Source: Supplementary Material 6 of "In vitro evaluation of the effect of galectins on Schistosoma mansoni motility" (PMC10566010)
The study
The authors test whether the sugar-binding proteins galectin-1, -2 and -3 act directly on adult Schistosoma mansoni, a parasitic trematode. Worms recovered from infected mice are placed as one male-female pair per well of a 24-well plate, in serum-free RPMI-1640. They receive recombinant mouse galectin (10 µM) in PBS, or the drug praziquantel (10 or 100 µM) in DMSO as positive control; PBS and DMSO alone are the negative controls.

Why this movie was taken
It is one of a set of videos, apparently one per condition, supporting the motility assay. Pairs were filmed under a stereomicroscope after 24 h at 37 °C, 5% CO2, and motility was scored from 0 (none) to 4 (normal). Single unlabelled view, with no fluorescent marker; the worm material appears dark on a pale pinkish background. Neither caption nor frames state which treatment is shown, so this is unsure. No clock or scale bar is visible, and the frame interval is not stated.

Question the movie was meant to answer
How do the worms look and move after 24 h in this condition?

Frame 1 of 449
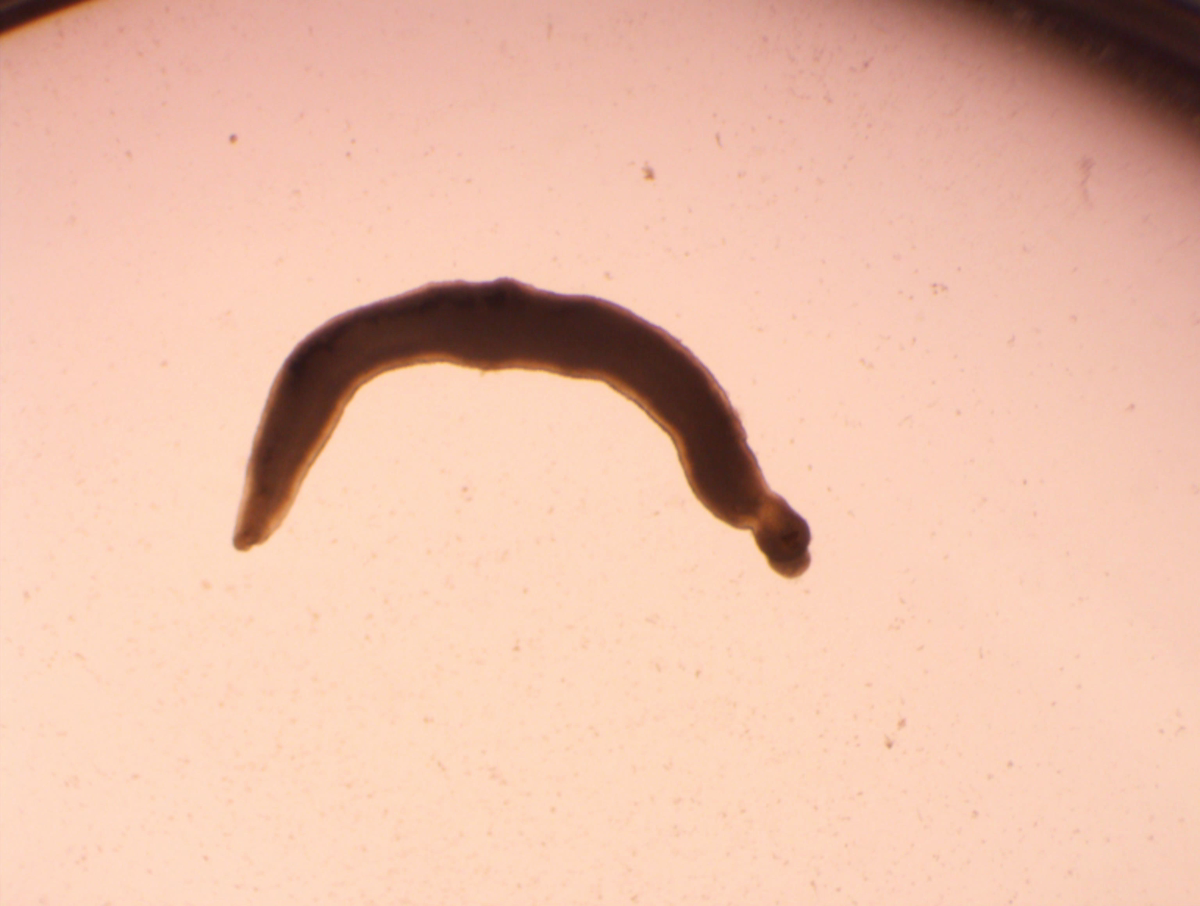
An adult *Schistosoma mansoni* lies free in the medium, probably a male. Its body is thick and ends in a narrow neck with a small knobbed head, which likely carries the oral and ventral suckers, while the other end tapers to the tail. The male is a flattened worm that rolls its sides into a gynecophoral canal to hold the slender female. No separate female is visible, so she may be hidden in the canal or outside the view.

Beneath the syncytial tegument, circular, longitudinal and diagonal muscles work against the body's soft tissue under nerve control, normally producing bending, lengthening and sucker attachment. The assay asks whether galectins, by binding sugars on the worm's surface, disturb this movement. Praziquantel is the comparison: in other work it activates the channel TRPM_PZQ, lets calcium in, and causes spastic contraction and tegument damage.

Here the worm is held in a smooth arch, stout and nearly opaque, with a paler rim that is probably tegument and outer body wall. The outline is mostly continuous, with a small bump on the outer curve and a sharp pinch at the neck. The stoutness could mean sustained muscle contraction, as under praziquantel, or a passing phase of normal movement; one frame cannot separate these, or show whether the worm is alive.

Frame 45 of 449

- - - - -

* Instructions for the task *
For this exercise, retype the listing above word for word and omit the pictures.

* Your response *
Source: Supplementary Material 6 of "In vitro evaluation of the effect of galectins on Schistosoma mansoni motility" (PMC10566010)
The study
The authors test whether the sugar-binding proteins galectin-1, -2 and -3 act directly on adult Schistosoma mansoni, a parasitic trematode. Worms recovered from infected mice are placed as one male-female pair per well of a 24-well plate, in serum-free RPMI-1640. They receive recombinant mouse galectin (10 µM) in PBS, or the drug praziquantel (10 or 100 µM) in DMSO as positive control; PBS and DMSO alone are the negative controls.

Why this movie was taken
It is one of a set of videos, apparently one per condition, supporting the motility assay. Pairs were filmed under a stereomicroscope after 24 h at 37 °C, 5% CO2, and motility was scored from 0 (none) to 4 (normal). Single unlabelled view, with no fluorescent marker; the worm material appears dark on a pale pinkish background. Neither caption nor frames state which treatment is shown, so this is unsure. No clock or scale bar is visible, and the frame interval is not stated.

Question the movie was meant to answer
How do the worms look and move after 24 h in this condition?

Frame 1 of 449
An adult *Schistosoma mansoni* lies free in the medium, probably a male. Its body is thick and ends in a narrow neck with a small knobbed head, which likely carries the oral and ventral suckers, while the other end tapers to the tail. The male is a flattened worm that rolls its sides into a gynecophoral canal to hold the slender female. No separate female is visible, so she may be hidden in the canal or outside the view.

Beneath the syncytial tegument, circular, longitudinal and diagonal muscles work against the body's soft tissue under nerve control, normally producing bending, lengthening and sucker attachment. The assay asks whether galectins, by binding sugars on the worm's surface, disturb this movement. Praziquantel is the comparison: in other work it activates the channel TRPM_PZQ, lets calcium in, and causes spastic contraction and tegument damage.

Here the worm is held in a smooth arch, stout and nearly opaque, with a paler rim that is probably tegument and outer body wall. The outline is mostly continuous, with a small bump on the outer curve and a sharp pinch at the neck. The stoutness could mean sustained muscle contraction, as under praziquantel, or a passing phase of normal movement; one frame cannot separate these, or show whether the worm is alive.

Frame 45 of 449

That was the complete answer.